Resolutions for Washington University

Staff Editorial

As 2006 wound down, the editorial board of Student Life followed the lead of millions of others, and made New Years’ resolutions. Student Life’s resolutions, however, had a fairly predictable twist. They were concerned solely with Wash. U., and changes that should happen this semester. Here they are:

 Lose weight. It may have been a freak occurrence, but the University needs to admit fewer incoming freshmen next year than they did this year. Upperclassmen should not be forced out of the housing that they had already been granted just to make room for freshmen. It would also help increase the University’s ranking, which always seems to be of the utmost importance, by making the University more selective. Let Wheeler become a sophomore dorm again next year.

 Manage money better.

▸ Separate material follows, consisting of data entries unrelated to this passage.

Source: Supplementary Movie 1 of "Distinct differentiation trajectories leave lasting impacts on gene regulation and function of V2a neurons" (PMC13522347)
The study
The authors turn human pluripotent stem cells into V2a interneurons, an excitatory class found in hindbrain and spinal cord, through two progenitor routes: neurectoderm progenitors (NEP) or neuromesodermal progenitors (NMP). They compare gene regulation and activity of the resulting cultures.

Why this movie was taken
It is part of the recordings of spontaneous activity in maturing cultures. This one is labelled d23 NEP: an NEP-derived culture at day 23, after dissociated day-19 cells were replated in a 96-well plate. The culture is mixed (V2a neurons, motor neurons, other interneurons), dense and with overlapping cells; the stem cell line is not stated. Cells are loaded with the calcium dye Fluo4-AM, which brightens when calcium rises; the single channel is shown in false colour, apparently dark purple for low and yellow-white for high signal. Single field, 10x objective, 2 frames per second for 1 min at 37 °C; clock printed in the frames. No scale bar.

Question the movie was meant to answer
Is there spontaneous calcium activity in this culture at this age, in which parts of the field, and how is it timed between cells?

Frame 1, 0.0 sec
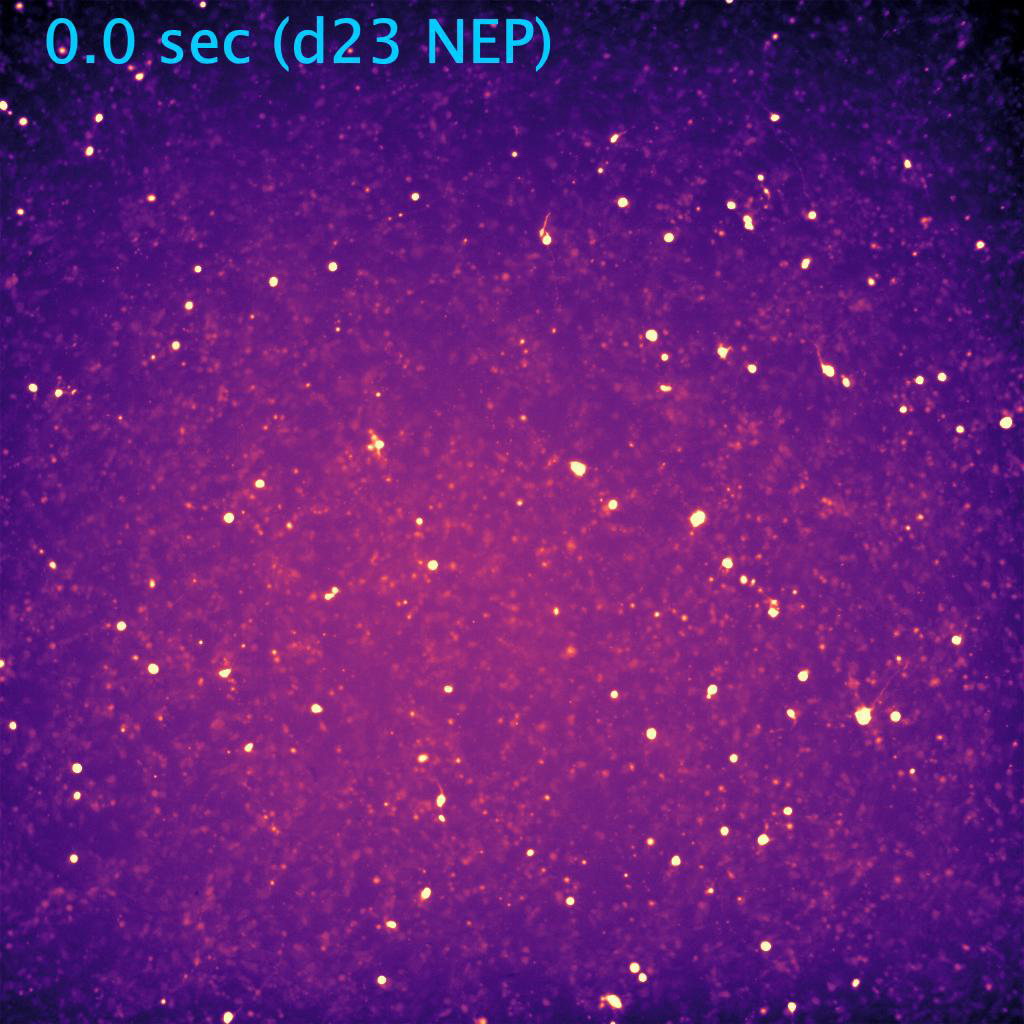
This culture is a dense, mixed carpet of young human neurons, with V2a interneurons among motor neurons and other interneurons, four days after the cells were dissociated and replated to regrow their processes and contacts. In hindbrain and spinal cord, V2a cells release glutamate and drive motor neurons and other premotor cells. When such a neuron fires, voltage-gated calcium channels open and Fluo-4 in the soma brightens within a fraction of a second, then dims over seconds as pumps and exchangers clear the calcium. Immature neurons can also fire alone or produce slow calcium waves, so timing between cells will help separate isolated activity from coupled activity, though synchrony alone would not prove synapses.

At time zero most somata hold low to moderate Fluo-4 signal, packed too closely to outline individually, while scattered compact cells are near saturation and a few of these extend short processes. One frame cannot say whether those bright cells are caught mid-transient; many of the round, process-free ones are probably stressed or dying cells with lasting high calcium, or heavily dye-loaded. The higher signal toward the middle probably owes much to uneven illumination and out-of-focus cells, so activity must be judged from each cell's change against its own baseline.

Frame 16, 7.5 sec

The second half of meal plans are now available for students to use. But even though they paid for these points at the beginning of the academic year, these points were off-limits first semester, and anyone who ran out of points had to buy more. There are administrative benefits to splitting up the meal points by semester, such as for students going abroad, but can’t students be able to dip into their second semester points first semester?

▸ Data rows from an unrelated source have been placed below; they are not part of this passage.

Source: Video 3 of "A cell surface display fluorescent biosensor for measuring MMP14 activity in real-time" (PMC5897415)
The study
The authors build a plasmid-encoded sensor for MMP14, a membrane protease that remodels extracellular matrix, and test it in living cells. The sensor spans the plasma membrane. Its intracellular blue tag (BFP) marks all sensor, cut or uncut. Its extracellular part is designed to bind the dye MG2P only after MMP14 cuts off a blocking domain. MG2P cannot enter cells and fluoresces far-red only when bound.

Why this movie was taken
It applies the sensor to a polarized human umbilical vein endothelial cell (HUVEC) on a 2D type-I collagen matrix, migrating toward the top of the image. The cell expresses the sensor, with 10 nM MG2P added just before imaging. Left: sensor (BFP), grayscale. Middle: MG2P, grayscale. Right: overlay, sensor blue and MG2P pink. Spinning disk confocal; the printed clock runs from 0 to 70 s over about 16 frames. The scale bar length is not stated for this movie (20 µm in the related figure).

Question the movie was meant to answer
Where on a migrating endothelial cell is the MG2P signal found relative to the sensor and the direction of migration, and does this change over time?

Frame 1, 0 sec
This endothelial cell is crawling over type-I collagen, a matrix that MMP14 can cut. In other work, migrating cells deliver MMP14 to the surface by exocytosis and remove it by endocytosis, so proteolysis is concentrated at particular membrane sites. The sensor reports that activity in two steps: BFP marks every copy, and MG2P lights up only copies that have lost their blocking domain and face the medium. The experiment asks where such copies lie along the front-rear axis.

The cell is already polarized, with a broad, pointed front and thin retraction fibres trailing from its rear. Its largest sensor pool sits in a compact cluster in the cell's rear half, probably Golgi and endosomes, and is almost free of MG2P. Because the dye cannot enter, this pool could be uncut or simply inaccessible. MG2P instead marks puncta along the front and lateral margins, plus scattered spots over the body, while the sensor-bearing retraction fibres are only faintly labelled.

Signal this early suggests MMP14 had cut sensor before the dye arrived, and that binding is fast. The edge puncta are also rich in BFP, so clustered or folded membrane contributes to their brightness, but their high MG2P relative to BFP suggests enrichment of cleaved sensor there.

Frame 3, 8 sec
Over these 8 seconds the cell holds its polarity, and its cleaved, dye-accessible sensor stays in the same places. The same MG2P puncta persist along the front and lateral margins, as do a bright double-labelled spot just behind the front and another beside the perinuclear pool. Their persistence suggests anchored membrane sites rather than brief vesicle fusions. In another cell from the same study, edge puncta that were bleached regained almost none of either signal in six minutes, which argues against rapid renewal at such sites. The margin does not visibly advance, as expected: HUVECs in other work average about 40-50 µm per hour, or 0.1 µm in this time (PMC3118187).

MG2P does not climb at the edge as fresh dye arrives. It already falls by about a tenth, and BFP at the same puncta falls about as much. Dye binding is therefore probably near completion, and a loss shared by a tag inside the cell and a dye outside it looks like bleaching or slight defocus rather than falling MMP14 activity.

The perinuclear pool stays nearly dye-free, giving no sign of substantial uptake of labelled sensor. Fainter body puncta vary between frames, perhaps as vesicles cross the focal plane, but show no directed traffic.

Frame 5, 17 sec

 Eat better. Frankly, the new Latino Grill in Mallinckrodt is just disappointing. And the Asian station isn’t much better. When students filled out surveys saying that they wanted Asian food in Mallinckrodt, many thought a different fast food place would be coming in to replace Taco Bell instead of simply another Bon App‚tit location. Make the wishes of those students come true, and bring a new fast food place, which students already like, to the Mallinckrodt food court.

 Don’t embarrass yourself in public. We’re just going to pretend that the rapping thank yous made by administrators uploaded on YouTube for those who filled out course evaluations never happened.

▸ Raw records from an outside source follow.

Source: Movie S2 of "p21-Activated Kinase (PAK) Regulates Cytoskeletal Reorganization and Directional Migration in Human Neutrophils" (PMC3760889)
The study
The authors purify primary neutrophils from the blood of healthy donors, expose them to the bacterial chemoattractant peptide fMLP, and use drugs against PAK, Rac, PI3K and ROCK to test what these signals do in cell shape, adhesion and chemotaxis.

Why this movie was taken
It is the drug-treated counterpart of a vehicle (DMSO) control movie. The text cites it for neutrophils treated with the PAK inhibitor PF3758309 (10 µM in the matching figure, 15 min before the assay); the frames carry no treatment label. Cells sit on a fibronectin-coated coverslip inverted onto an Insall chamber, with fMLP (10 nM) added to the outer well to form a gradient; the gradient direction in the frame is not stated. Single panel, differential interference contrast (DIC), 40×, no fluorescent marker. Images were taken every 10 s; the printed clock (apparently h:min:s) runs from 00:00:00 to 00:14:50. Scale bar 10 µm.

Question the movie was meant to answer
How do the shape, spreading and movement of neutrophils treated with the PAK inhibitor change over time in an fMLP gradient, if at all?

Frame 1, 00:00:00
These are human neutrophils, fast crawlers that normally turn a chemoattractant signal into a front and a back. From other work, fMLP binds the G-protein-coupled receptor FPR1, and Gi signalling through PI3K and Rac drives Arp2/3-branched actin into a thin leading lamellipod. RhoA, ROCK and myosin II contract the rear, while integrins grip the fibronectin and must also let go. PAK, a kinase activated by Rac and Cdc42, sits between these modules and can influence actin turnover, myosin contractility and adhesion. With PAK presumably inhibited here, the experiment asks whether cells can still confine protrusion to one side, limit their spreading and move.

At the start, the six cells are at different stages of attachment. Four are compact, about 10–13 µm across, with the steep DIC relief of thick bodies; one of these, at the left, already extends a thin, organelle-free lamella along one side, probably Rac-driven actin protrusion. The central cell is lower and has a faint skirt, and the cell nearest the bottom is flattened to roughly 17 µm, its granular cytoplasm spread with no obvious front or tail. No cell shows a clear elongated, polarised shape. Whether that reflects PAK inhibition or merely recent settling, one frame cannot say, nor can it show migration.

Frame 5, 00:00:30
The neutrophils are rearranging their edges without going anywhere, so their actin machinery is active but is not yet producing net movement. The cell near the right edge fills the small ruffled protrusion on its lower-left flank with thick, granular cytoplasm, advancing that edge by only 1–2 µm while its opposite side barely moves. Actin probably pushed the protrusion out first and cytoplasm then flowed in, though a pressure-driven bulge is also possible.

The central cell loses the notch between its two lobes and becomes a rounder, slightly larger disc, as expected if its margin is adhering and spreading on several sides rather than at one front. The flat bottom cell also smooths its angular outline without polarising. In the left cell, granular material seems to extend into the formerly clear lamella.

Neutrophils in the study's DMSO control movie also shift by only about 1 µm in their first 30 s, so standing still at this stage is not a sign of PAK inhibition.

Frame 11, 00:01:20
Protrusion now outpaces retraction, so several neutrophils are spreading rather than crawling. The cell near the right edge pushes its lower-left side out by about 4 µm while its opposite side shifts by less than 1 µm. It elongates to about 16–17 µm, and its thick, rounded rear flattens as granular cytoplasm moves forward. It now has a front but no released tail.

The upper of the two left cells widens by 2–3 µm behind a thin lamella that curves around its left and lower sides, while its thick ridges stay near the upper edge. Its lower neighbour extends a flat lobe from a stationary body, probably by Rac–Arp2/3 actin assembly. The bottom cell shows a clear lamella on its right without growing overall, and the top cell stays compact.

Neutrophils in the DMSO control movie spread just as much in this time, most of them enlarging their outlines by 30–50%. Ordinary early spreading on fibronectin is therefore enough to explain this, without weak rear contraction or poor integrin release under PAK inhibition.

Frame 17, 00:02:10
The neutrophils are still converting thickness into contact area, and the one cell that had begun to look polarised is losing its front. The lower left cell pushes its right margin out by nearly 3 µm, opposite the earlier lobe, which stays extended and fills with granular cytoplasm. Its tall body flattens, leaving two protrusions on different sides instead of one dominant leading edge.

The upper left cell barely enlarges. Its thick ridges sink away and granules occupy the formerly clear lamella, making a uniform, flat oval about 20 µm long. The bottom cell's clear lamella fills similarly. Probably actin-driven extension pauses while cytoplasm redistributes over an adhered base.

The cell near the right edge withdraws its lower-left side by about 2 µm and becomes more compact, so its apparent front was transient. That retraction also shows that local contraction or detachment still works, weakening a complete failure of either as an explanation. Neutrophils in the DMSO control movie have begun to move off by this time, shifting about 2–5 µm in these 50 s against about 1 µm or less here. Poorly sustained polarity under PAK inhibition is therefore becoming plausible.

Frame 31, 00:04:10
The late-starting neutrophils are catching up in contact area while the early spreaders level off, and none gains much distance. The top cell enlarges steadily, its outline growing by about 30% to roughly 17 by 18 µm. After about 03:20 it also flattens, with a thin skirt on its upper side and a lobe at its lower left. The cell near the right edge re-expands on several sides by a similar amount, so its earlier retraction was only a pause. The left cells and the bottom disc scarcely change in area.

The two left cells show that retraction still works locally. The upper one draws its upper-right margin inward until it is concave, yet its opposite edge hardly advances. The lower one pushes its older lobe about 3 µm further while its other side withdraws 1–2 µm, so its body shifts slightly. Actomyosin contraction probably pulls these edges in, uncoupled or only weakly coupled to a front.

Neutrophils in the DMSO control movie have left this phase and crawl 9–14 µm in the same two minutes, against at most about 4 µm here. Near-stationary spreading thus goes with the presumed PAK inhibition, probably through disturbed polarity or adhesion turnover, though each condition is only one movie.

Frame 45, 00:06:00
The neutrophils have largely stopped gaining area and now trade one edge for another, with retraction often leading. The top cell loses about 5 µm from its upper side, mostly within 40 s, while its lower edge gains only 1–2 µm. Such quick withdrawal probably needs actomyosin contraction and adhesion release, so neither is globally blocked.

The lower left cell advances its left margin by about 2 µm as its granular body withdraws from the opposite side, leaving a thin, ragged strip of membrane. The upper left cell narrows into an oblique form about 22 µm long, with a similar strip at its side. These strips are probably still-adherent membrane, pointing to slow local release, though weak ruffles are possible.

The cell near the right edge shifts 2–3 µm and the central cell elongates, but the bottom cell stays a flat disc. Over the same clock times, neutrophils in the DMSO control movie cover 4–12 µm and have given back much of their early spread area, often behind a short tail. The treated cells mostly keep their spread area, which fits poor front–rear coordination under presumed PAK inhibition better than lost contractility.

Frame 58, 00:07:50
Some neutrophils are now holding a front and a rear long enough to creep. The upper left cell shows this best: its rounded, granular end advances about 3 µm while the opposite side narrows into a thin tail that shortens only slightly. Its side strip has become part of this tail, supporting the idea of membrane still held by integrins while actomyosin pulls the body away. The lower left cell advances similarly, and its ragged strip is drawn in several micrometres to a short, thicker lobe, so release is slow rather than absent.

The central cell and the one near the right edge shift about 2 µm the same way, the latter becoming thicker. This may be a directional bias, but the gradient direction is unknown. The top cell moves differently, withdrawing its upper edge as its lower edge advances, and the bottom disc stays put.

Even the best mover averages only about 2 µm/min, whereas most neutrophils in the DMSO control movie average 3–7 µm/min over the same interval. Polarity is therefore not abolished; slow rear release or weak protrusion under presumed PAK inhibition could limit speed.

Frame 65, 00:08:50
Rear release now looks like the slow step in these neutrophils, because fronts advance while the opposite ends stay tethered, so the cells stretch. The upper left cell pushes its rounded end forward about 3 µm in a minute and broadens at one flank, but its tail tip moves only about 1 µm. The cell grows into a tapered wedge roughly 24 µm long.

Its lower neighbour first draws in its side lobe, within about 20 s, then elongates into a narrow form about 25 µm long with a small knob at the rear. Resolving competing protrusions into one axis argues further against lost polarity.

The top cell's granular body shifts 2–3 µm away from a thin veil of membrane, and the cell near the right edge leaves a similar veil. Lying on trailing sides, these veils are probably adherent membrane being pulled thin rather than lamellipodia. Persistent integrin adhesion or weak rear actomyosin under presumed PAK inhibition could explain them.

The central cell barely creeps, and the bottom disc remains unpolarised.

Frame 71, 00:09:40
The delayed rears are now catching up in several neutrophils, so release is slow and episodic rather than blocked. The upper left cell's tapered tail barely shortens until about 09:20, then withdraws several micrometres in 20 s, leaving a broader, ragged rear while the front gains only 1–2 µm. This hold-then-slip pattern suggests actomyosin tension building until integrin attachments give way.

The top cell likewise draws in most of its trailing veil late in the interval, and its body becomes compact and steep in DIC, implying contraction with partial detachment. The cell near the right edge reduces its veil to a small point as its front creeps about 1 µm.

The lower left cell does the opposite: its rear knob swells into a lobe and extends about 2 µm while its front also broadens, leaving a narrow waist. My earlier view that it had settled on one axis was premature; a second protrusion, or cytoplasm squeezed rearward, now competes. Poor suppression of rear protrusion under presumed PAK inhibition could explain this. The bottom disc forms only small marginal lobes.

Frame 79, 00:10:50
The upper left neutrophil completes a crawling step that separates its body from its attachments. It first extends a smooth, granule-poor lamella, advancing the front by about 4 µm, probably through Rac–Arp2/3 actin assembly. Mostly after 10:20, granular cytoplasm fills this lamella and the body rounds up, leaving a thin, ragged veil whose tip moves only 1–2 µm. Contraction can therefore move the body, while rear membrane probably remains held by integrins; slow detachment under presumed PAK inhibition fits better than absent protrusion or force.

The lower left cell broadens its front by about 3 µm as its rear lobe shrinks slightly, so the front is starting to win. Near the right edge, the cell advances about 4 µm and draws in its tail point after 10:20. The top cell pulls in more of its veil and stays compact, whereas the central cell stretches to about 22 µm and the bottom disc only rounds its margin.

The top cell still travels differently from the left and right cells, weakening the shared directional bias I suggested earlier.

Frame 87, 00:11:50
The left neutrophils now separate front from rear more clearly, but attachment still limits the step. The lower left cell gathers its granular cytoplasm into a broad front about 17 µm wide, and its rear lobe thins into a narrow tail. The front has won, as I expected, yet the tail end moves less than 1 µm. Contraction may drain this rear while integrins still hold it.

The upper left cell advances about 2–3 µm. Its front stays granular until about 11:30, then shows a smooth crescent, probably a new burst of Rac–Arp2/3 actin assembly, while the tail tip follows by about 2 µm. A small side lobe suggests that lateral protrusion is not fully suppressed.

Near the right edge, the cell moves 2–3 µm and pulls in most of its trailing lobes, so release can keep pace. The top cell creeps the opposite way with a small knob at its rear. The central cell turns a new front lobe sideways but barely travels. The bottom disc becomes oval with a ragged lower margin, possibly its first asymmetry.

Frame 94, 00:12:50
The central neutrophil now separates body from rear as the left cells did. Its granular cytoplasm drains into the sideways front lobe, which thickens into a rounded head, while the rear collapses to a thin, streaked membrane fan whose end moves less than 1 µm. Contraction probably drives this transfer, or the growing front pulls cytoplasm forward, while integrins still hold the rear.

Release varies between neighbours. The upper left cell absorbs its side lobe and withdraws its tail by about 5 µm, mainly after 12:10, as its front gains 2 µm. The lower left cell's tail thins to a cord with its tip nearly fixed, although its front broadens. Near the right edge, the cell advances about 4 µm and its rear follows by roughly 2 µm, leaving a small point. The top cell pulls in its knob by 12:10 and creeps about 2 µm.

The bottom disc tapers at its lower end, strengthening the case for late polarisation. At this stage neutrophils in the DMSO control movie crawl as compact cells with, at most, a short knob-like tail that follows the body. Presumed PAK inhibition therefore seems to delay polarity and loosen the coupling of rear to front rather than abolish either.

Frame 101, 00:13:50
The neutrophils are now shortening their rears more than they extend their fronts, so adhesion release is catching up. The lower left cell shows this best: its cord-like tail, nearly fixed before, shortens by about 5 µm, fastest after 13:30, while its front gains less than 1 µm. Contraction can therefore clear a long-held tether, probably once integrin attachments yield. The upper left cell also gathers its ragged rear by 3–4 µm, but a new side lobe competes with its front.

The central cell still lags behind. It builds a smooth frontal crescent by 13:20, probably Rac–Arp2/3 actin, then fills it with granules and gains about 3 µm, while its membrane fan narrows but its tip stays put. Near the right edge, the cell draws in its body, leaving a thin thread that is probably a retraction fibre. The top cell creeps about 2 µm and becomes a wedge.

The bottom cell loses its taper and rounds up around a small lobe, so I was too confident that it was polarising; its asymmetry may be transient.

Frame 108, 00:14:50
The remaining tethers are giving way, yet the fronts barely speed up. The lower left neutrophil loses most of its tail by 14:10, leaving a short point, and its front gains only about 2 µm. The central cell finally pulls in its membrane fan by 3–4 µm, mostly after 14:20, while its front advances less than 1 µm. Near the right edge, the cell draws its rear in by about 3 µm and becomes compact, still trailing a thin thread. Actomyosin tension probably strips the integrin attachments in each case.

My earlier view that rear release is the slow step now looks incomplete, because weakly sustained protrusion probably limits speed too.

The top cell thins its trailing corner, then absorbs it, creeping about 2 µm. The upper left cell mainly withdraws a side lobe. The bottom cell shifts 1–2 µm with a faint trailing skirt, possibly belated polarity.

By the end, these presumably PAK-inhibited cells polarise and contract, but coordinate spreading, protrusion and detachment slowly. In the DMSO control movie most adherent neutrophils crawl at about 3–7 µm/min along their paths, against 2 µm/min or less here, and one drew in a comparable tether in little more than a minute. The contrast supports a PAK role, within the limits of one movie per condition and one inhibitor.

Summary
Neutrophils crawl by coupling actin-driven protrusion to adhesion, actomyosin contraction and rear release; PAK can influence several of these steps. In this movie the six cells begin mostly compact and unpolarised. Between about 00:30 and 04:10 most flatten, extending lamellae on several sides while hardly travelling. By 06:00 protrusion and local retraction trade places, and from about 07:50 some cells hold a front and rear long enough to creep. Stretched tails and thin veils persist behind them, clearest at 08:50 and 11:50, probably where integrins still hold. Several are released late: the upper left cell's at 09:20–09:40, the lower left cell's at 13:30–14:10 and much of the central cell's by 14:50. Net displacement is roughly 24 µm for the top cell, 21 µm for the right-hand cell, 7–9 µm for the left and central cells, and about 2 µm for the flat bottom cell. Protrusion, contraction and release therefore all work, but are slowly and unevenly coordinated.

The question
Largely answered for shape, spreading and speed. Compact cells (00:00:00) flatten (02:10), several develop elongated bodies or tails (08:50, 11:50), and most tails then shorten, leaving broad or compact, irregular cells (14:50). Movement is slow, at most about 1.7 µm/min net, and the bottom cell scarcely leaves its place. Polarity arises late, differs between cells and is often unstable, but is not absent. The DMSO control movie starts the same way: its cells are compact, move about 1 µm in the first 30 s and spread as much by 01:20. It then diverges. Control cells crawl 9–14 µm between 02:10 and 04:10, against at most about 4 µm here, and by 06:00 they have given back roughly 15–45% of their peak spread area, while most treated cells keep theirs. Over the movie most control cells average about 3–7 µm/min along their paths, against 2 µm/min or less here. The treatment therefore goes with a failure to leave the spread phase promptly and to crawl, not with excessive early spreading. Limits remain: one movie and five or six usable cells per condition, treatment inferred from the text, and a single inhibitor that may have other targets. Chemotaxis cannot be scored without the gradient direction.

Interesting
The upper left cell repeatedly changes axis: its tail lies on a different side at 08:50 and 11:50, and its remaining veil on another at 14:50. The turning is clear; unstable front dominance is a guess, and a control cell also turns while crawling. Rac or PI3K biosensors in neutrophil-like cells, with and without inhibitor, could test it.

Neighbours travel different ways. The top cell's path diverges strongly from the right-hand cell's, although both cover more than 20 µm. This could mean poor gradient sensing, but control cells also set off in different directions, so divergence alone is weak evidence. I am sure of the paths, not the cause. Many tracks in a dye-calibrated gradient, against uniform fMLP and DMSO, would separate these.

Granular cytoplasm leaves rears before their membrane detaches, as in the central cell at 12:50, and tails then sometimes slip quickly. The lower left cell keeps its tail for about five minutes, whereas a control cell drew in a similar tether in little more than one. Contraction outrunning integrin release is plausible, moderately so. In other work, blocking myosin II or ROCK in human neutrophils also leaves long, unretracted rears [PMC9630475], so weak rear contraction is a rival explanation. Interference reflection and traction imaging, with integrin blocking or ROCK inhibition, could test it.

 Be prepared. After last semester’s snowstorm, the University was not able to salt walkways to class adequately. Fortunately, remnants of the most recent ice storm were all but gone by the beginning of classes this semester, but the University’s response to ice storms must be improved.

 Be upfront with your significant other. Time and time again, finals are moved midsemester, and students who had planned out their final schedule before get stuck with having an inordinate amount of work piled up for just a couple of days, often without the benefit of a reading week. Professors should set the final date at the beginning of the semester, and keep that date.

There you have it, our 2007 resolutions. Oh yeah, we wouldn’t mind fewer gigantic holes on campus as well. Happy New Years!